要知道。
在之前大雪封山的时候,苗家两兄弟对她动手,已经算得上是心狠手辣。
再把人赶走之后,她身上几乎没有几处完好无损的地方。
可即使如此,那也只是些皮外伤。
沈晏礼的伤口不一样。
虽然看不出究竟是什么猛兽留下的。
但那血淋淋的伤口,足以说明一切。
沈辞安用力捂住嘴,不让自己被吓得叫出声来。
一双眼睛却像是粘在伤口处,半点都不肯挪开。
沈晏礼有些无奈,“就知道不该给你们娘俩看,肯定会把你们给吓着!”
他再次用衣袖盖住伤口。
顺带用没受伤的手捏了捏小家伙的脸蛋。
抬头看向苗秀秀,“别担心,不是苗天赐打出来的,不过当时他正好碰到了这个地方……”
沈晏礼突然变得有些欲言又止。
苗秀秀皱起眉头,眼神再次飘向沈晏礼受伤的地方。
忽然明白了,他为何不肯把话说完。
无非是因为流血的地方,从头到尾都是他自己干的!
苗秀秀回忆起刚才,某人在被苗天赐碰到后,故作虚弱的跌倒在地,手就一直紧紧捂在伤口的位置。
原本她还以为是沈晏礼想跟她一样,故意碰瓷,这才摆出一副受了伤的姿态。
没想到他的算盘竟然打得这么响。
胳膊上那块血迹。
没猜错的话,应该是沈晏礼趁着旁人的注意力,都在她和苗大壮身上。
偷偷自己用力,硬生生将之前胳膊上的伤口,给重新撕开。
想到这种撕心裂肺的疼痛。
苗秀秀五官紧紧皱在一起,“你其实没必要这么做的,按照我的办法来,也能把那些人赶走的。”
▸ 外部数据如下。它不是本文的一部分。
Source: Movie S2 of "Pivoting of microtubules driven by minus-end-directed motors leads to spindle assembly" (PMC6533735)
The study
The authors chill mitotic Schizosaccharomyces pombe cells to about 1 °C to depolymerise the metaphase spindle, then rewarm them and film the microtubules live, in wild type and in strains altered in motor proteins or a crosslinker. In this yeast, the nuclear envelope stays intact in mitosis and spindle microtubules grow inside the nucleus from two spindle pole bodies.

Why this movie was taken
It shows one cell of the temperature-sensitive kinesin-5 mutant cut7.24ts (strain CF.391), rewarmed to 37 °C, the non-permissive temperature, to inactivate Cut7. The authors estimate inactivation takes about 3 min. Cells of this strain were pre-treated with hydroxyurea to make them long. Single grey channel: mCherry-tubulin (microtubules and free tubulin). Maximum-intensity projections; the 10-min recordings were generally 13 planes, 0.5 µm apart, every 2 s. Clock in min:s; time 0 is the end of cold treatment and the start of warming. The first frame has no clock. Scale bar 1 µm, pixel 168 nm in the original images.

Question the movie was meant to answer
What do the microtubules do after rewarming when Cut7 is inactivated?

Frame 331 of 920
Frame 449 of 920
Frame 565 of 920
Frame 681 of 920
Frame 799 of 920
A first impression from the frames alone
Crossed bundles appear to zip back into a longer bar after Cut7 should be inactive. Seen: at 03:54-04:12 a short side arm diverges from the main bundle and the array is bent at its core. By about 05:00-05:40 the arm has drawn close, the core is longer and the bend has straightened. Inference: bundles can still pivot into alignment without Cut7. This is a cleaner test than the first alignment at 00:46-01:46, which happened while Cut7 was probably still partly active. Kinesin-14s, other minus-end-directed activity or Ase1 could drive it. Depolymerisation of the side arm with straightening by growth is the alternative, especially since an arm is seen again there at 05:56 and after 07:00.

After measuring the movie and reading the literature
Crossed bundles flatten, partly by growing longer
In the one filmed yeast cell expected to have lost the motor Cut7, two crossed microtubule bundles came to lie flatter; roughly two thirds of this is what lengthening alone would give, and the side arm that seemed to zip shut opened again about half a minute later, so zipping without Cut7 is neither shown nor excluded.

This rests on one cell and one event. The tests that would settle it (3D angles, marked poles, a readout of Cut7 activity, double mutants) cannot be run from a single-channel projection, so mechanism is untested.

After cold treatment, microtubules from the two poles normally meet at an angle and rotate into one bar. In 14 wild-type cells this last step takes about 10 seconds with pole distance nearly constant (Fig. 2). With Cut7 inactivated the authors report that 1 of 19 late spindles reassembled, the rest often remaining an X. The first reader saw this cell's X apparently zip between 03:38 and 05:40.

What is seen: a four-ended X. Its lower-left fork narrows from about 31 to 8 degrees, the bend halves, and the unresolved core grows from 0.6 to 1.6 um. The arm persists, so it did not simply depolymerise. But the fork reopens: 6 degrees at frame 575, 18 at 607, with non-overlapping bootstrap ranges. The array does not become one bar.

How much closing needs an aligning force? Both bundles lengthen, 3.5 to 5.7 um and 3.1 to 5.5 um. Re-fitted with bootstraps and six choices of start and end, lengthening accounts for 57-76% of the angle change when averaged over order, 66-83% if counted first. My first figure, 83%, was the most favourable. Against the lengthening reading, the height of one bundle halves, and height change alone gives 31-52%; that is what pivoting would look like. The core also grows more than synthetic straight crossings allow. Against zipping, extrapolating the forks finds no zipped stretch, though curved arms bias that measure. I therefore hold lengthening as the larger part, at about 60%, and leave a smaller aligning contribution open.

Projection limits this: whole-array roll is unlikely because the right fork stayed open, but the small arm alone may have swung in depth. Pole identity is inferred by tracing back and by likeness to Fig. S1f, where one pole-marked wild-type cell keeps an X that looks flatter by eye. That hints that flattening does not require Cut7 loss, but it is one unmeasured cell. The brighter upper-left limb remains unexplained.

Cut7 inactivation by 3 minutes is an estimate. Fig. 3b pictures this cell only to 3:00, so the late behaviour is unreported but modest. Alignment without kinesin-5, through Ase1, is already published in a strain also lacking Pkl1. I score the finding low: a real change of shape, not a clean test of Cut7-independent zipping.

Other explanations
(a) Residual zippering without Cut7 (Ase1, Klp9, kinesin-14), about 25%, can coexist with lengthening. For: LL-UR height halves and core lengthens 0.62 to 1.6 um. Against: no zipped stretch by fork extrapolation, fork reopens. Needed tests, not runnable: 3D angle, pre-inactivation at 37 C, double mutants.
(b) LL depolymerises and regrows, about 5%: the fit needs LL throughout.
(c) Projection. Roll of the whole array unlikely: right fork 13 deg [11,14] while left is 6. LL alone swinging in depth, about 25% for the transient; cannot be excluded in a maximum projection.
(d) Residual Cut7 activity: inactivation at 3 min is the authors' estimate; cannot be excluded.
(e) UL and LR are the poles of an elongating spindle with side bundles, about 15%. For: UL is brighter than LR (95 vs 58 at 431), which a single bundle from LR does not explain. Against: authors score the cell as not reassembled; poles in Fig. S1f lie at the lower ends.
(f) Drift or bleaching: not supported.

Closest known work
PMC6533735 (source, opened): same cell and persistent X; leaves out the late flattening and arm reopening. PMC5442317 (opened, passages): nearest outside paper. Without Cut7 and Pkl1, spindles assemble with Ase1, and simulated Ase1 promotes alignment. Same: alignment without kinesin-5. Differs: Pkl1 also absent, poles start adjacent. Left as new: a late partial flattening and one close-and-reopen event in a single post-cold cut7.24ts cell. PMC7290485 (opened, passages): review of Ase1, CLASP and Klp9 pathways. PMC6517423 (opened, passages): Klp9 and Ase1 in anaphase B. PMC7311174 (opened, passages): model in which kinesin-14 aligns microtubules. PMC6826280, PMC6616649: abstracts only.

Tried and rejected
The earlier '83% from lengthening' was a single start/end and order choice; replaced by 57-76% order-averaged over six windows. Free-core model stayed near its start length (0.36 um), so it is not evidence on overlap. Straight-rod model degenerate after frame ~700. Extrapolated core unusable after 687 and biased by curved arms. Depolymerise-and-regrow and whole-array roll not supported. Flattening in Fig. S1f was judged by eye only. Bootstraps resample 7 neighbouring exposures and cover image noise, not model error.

“没用的。”沈晏礼苦笑着摇头,“继续跟他们磨嘴皮子功夫,怕是一路吵到明天早上,都得不到任何答案。”
他看了眼手腕上,被染红的一大片。
“麻烦你替我洗衣裳了。”
多奇怪。
明明受伤的人是他,现在却表现出一副无所谓的样子。
虽然没了之前那副拒人于千里之外的姿态,但就连替他洗衣裳都要主动道谢……
作为一个靠打猎为生的乡野村夫,沈晏礼的所作所为,未免有些太过奇怪。
苗秀秀张了张嘴。
想要问他些问题。
但是看见那块血淋淋的痕迹,到了嘴边的话,又选择重新咽了回去。